Could you write out the opening lines of the data, word for word, stopping after the line that contains "Frame 163, 0h 44min 10s"?
=-=-=-=-=
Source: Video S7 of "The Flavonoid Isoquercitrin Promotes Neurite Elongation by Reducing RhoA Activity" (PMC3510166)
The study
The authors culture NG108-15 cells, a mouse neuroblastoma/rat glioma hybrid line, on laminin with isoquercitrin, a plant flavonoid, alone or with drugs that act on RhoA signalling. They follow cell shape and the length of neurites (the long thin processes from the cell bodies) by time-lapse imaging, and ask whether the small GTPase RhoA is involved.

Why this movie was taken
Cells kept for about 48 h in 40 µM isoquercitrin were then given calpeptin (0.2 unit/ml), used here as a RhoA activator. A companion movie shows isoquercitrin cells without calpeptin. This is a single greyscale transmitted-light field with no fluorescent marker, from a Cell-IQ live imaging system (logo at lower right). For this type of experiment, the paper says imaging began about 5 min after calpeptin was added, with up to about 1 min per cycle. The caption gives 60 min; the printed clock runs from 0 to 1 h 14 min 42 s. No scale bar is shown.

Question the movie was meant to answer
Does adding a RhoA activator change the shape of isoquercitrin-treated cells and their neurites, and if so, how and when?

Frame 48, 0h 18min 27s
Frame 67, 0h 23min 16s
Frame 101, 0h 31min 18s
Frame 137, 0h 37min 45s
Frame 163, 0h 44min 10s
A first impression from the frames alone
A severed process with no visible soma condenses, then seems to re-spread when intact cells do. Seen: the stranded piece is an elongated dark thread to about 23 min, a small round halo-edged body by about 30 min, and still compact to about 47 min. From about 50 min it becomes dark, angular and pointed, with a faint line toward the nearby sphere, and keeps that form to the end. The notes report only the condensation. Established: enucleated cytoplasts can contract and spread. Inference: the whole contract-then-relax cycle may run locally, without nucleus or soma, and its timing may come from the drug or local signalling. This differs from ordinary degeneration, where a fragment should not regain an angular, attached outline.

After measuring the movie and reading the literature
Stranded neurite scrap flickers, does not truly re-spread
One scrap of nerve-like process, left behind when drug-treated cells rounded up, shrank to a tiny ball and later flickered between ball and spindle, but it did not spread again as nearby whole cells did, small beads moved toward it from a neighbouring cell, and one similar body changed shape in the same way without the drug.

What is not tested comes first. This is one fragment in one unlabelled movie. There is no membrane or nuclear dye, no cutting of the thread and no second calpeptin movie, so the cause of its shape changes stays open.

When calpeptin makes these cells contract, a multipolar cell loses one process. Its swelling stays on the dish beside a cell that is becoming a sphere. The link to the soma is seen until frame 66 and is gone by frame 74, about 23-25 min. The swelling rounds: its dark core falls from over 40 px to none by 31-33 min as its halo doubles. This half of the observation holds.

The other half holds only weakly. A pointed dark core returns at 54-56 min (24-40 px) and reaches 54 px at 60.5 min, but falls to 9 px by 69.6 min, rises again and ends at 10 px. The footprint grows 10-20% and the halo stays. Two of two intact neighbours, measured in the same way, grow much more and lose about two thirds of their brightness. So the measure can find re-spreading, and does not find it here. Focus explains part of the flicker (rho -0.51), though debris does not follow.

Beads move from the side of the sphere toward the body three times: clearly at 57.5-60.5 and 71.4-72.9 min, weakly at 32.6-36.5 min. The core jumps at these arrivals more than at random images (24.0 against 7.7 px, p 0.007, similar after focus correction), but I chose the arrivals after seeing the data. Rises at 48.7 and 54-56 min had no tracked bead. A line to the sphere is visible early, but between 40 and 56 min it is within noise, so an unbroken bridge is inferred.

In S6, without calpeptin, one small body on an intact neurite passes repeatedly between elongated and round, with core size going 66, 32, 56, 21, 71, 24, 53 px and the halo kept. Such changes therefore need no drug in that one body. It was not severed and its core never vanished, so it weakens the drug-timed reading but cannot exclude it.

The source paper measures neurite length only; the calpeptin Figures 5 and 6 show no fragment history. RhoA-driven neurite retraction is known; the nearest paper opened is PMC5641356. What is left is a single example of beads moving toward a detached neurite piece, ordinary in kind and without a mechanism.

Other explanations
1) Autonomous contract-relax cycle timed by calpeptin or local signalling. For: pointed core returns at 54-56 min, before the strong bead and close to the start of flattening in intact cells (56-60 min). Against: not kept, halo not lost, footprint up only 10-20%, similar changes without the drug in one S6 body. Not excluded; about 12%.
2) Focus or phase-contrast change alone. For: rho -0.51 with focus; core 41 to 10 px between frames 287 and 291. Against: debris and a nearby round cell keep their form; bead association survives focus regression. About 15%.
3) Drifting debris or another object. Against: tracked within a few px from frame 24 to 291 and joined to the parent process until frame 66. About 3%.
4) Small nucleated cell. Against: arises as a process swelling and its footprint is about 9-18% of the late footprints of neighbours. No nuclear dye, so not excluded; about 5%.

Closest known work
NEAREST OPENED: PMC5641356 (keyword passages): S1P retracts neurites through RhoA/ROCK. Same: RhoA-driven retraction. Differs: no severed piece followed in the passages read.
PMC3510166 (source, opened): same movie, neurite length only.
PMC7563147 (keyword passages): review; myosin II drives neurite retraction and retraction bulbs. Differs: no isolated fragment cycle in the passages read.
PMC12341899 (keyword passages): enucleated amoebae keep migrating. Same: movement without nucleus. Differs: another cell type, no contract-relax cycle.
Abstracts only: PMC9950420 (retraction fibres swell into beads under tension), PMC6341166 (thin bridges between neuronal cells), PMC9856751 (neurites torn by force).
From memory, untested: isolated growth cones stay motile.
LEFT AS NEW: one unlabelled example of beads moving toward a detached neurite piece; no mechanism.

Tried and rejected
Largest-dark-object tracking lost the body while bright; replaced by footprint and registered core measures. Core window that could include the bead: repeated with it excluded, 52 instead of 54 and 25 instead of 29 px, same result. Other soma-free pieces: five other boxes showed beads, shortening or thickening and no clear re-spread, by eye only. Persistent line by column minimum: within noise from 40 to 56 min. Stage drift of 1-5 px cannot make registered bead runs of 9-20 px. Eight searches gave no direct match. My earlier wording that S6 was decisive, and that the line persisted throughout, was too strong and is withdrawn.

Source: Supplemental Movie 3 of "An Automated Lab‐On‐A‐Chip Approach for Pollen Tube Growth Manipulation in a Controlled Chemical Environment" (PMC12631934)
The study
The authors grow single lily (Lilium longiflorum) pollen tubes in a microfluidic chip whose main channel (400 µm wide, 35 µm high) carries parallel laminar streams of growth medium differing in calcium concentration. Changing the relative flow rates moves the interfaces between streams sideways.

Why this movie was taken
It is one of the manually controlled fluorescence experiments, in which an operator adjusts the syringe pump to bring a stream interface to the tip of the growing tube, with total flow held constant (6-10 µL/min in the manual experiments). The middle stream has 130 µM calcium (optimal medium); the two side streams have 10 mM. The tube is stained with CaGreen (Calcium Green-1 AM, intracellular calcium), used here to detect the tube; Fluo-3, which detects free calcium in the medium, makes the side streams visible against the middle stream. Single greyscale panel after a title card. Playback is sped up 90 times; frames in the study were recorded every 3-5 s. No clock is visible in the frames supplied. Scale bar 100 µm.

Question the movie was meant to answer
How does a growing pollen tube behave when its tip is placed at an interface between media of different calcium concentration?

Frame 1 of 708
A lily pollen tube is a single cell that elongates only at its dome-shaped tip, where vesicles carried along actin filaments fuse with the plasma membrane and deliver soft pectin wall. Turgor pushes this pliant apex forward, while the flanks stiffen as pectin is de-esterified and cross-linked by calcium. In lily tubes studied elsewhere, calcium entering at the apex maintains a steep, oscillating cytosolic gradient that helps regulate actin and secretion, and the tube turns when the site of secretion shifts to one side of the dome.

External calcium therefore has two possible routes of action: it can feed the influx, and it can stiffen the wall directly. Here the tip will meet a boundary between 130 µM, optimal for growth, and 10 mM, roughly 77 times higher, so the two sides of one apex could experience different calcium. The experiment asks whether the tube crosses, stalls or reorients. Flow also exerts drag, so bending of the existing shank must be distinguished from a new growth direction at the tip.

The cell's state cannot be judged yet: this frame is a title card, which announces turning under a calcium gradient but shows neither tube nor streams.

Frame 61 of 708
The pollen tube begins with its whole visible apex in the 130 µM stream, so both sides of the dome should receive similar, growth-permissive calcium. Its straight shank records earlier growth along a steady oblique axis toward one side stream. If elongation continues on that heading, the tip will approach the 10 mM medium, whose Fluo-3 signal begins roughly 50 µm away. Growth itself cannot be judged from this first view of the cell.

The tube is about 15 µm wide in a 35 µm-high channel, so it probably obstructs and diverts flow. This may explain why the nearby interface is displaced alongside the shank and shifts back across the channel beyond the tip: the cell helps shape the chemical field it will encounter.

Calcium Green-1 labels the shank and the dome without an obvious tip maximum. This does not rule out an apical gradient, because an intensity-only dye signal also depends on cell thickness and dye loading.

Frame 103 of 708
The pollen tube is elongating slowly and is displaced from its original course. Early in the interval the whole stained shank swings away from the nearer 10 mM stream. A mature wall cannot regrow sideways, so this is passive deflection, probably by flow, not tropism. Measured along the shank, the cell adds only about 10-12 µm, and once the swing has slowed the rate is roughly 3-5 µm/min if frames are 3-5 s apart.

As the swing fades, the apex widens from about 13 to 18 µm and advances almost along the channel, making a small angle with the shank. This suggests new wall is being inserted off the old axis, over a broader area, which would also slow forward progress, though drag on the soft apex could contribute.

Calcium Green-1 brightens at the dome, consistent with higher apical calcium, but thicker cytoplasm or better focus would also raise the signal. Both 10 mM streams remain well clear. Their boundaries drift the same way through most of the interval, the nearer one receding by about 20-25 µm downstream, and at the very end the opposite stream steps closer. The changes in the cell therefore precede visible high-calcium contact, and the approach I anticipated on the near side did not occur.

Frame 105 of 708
=-=-=-=-=
● **SOLVED EXERCISE**
Source: Video S7 of "The Flavonoid Isoquercitrin Promotes Neurite Elongation by Reducing RhoA Activity" (PMC3510166)
The study
The authors culture NG108-15 cells, a mouse neuroblastoma/rat glioma hybrid line, on laminin with isoquercitrin, a plant flavonoid, alone or with drugs that act on RhoA signalling. They follow cell shape and the length of neurites (the long thin processes from the cell bodies) by time-lapse imaging, and ask whether the small GTPase RhoA is involved.

Why this movie was taken
Cells kept for about 48 h in 40 µM isoquercitrin were then given calpeptin (0.2 unit/ml), used here as a RhoA activator. A companion movie shows isoquercitrin cells without calpeptin. This is a single greyscale transmitted-light field with no fluorescent marker, from a Cell-IQ live imaging system (logo at lower right). For this type of experiment, the paper says imaging began about 5 min after calpeptin was added, with up to about 1 min per cycle. The caption gives 60 min; the printed clock runs from 0 to 1 h 14 min 42 s. No scale bar is shown.

Question the movie was meant to answer
Does adding a RhoA activator change the shape of isoquercitrin-treated cells and their neurites, and if so, how and when?

Frame 48, 0h 18min 27s
Frame 67, 0h 23min 16s
Frame 101, 0h 31min 18s
Frame 137, 0h 37min 45s
Frame 163, 0h 44min 10s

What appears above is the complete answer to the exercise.